Stored data entries →
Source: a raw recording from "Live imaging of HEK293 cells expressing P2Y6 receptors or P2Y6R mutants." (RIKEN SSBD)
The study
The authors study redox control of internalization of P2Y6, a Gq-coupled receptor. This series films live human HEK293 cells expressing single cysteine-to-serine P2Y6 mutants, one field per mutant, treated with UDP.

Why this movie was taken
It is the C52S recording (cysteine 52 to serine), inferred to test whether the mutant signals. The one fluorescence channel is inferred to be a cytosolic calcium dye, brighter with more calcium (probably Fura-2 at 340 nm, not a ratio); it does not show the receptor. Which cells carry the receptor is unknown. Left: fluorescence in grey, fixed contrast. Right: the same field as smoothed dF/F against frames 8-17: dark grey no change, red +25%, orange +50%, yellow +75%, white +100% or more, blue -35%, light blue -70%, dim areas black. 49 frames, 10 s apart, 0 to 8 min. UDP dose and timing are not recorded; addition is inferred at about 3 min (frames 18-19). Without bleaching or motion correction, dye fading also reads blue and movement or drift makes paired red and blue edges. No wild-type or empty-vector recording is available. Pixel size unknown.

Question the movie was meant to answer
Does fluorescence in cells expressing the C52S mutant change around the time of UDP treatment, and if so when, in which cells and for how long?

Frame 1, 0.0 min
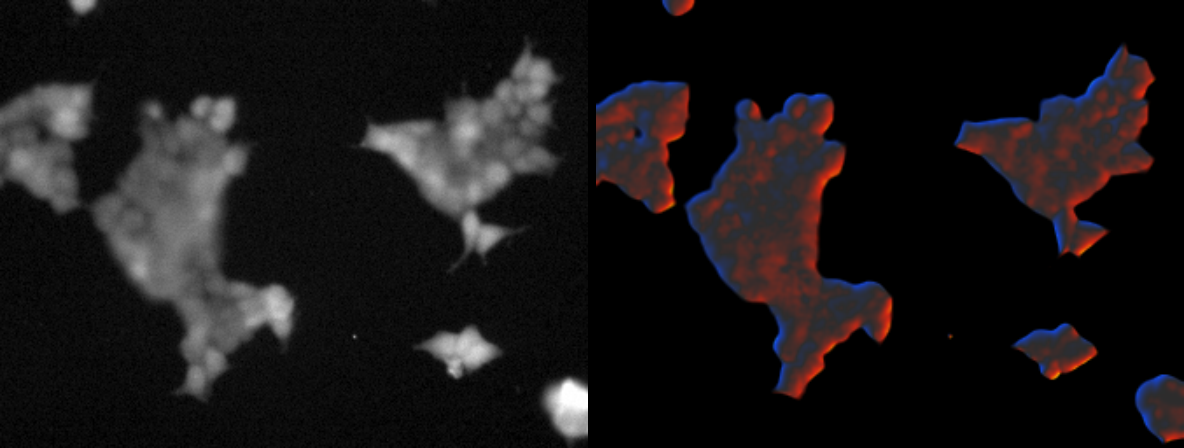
These HEK293 cells are at rest, with no UDP yet, so this frame shows their starting calcium level. They grow in cohesive islands with pointed processes at the margins, and some carry the P2Y6 C52S mutant. P2Y6 normally responds to UDP by activating Gq. Phospholipase Cβ then makes IP3, which opens calcium channels on the endoplasmic reticulum. Cytosolic calcium rises within seconds, store-operated entry can prolong it, and SERCA and plasma membrane pumps bring it back down.

The experiment asks whether a receptor lacking cysteine 52 can still run this chain. The presumed calcium dye reports only the far end, so it cannot tell lost coupling from a receptor that never reached the surface.

No cell stands out as firing. Rounded cells at island margins and the isolated cluster near the field's corner are brightest, probably because they are thicker or hold more dye, since single-wavelength intensity does not measure absolute calcium. Island interiors sit only slightly above the later reference, patchily, which fits dye fading or slight settling better than a calcium transient. Opposite gains and losses along facing island edges indicate drift. A real response should instead lift whole cell bodies.

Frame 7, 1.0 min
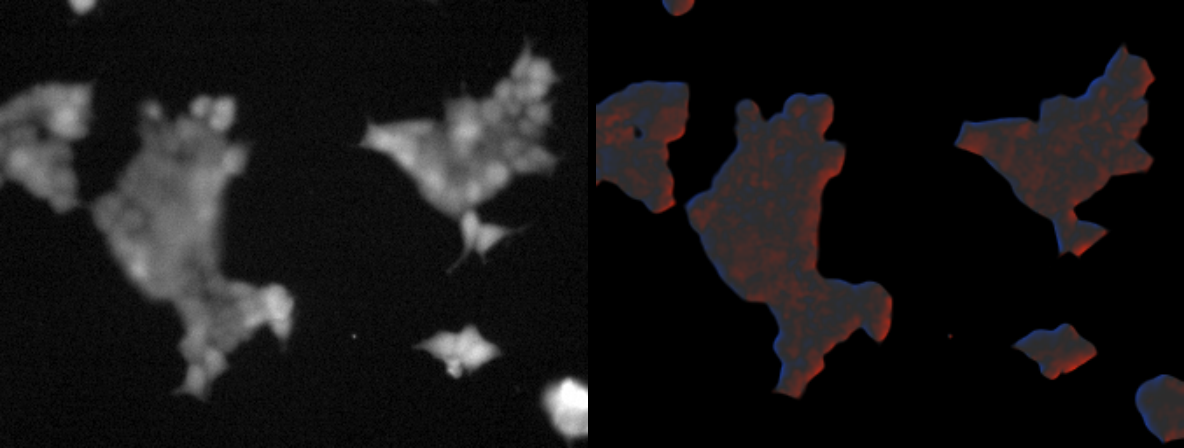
The HEK293 cells stay at rest through this minute: no cell body brightens and recovers strongly, as it would if IP3 were emptying stored calcium. Gq-driven transients usually last tens of seconds, so 10 s sampling should catch most large ones. Leak into the cytosol is presumably being balanced by SERCA and plasma membrane pumps. Any nucleotide the cells release themselves, or basal activity of the mutant receptor, is not driving large spikes.

The slight excess in the island interiors fades slowly and almost everywhere, without a wavefront. One exception is a diffuse patch low in the large island, which climbs from about 3% to 7% above rest by 0.7 min and is nearly gone by 1.0 min while the cells beside it only fade. A small spontaneous release is possible, but the rise is weak and has no clear cell outline. Elsewhere the trend supports dye fading or settling, although some convergence is built in because the reference period is approaching. The paired edges weaken together too, as expected if drift is carrying the islands toward their reference position. The quiet baseline says nothing yet about whether C52S can signal.

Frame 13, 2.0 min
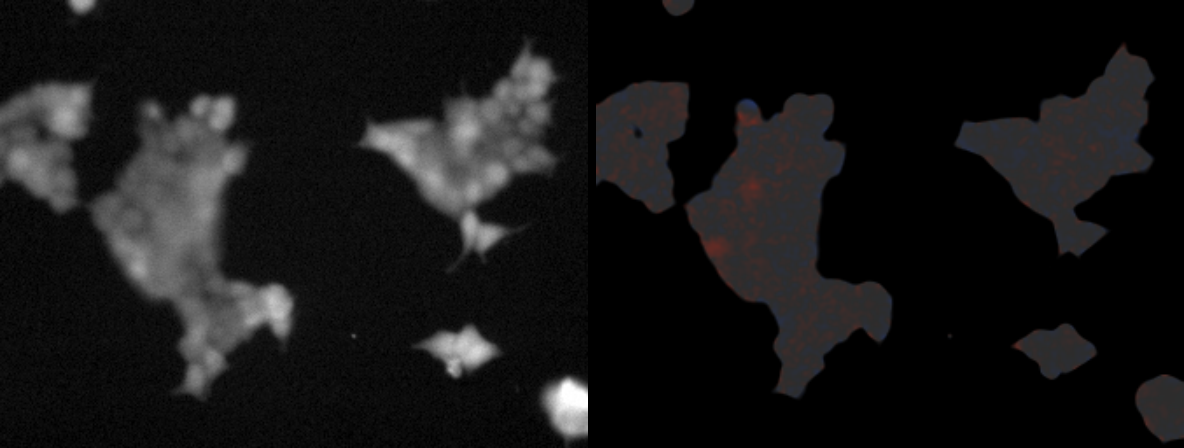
Two spots in the large HEK293 island probably have small spontaneous calcium rises, about a minute before the inferred UDP addition. A cell-sized patch at the island's flank appears faintly at 1.7 min, peaks at 1.8 min and is already fading at 2.0 min. A more diffuse patch in the interior appears at 1.8 min and also weakens. Neither has a paired loss beside it, so drift is a poor explanation. No front links them, so the cells seem to fire separately rather than pass on a wave.

Brief IP3-driven store release is plausible, perhaps triggered by nucleotides the cells release acting on endogenous purinergic receptors or the mutant, with SERCA and plasma membrane pumps then clearing the calcium. The rises reach only about 12% at the flank and 8% in the interior, slightly understated because they fall within the reference period. They show that these cells can produce local signals, and that isolated flickers after UDP will not prove C52S signalling.

The small knob cell at the island's upper margin shows paired gain and loss, which fits movement.

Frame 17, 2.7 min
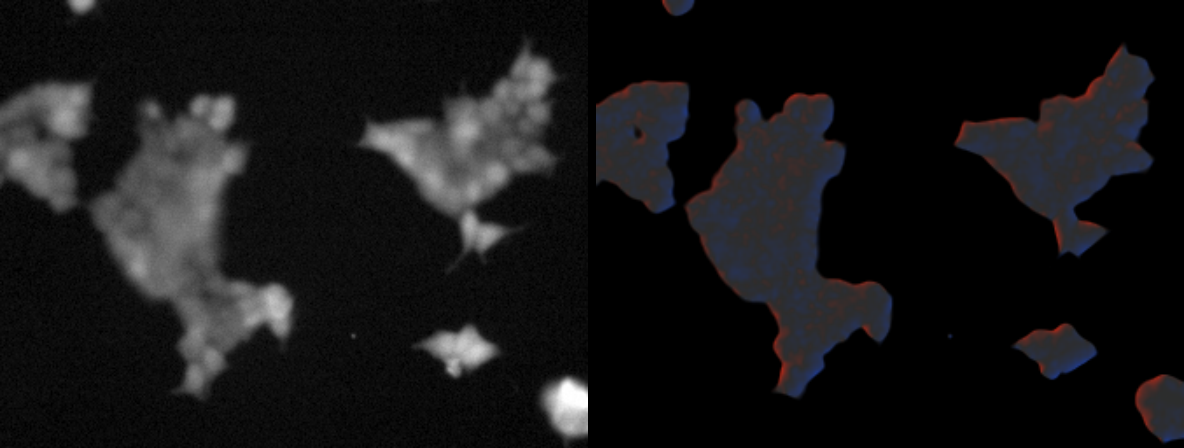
The HEK293 cells are back at resting calcium just before the inferred UDP addition. Both spots from the large island are gone by 2.2 min, so those rises lasted roughly 20-30 s. That suits a brief store release cleared by SERCA and plasma membrane pumps, and shows no sustained calcium entry.

Two weaker candidates follow. A group of cells at the upper corner of the neighbouring island brightens slightly at 2.2 min and fades over the next 20 s. A patch on the large island's lower flank, just below the earlier one, is clearest at 2.3 min. It could be a neighbouring cell firing, but it sits against a drifting edge, so this is uncertain. Neither spreads.

By 2.7 min all islands, including the isolated ones, gain along the same sides and lose along the opposite ones, as whole-field drift would produce. The faint interior loss fits dye fading better than falling calcium. C52S signalling remains untested.

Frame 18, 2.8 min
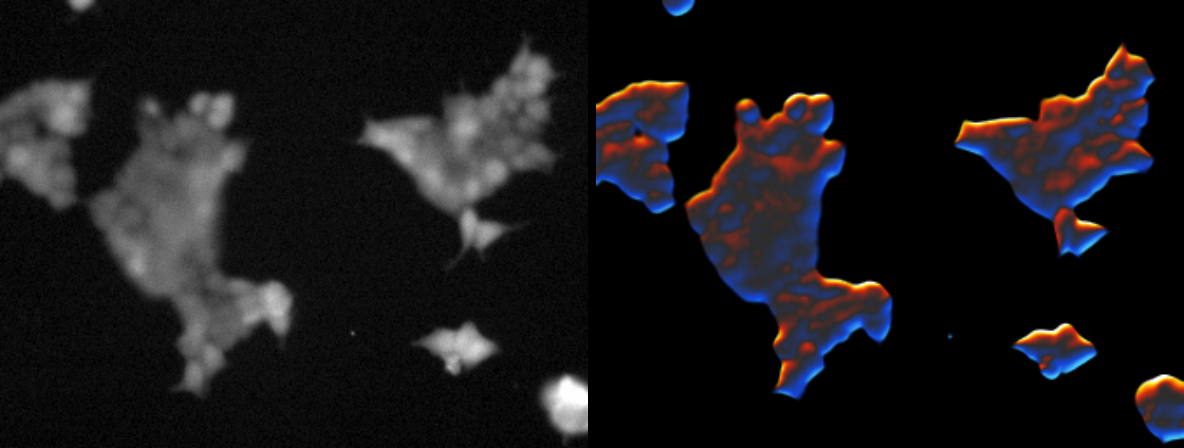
The HEK293 cells show no calcium response yet; instead the whole field has jumped abruptly between 2.7 and 2.8 min. Every island, including the isolated clusters, gains on its upper side and loses on the lower one, and even a cell-free speck moves the same way, so the cells are not crawling or contracting. The raw brightness of the cell bodies barely changes.

The patches inside islands pair a gain with a loss beside bright, rounded cells, as a shift would produce. With the shift allowed for, almost no cell area lies more than 10% above rest, and the broader gains in the lower part of the neighbouring island disappear, so no store release is hidden there.

The jolt may mark handling for UDP addition, slightly before the inferred 3 min; recordings of the C77S and C119S mutants show a smaller shift at the same point. Fluid shear can itself make cells release nucleotides, so an early rise would not by itself prove that C52S answers UDP. Whole-cell brightening without paired losses would be the stronger evidence.

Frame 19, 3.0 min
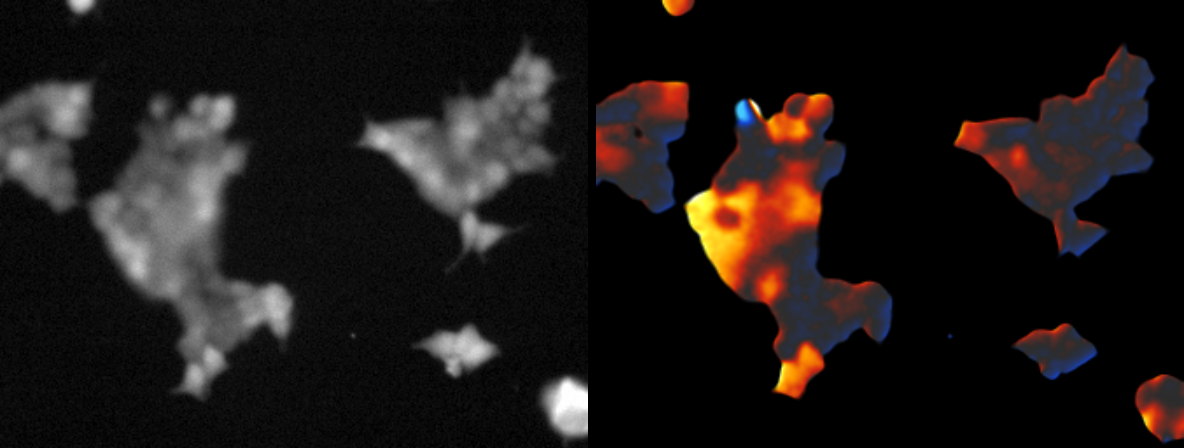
A subset of HEK293 cells now raises cytosolic calcium, within one 10 s interval and at about the inferred UDP addition. Along the large island's outer flank, whole cell bodies gain about 55-70%, most at the tip. An interior band reaching the opposite margin gains up to 45%, and cells at the upper margin and lower tail about 40-50%. These gains lack matching losses, and the field has almost returned to its earlier position.

Separate islands respond in the same interval: a cell at the field's upper border gains about 40%, and patches of both larger islands 15-27%. A bath-borne stimulus therefore fits better than a wave passed between neighbours, and the speed suits Gq-driven IP3 release of stored calcium. Much of the large island's lower half and the small isolated island stay at baseline, and one cell inside the active flank rises only about 15%, probably reflecting uneven receptor expression.

This is consistent with C52S still signalling. Recordings of four other mutants start in the same interval, one (C148S) without any jolt, so jolt-released nucleotides are a less likely cause. Endogenous receptors could contribute: wild-type HEK cells gave no significant calcium response to UDP up to 10 µM in one study, but one at 100 µM is reported (PMC13669135).

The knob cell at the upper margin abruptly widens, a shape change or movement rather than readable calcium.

Problem → The expected answer is a copy of each line in the records that holds the word "knob".

Final answer →
The small knob cell at the island's upper margin shows paired gain and loss, which fits movement.
The knob cell at the upper margin abruptly widens, a shape change or movement rather than readable calcium.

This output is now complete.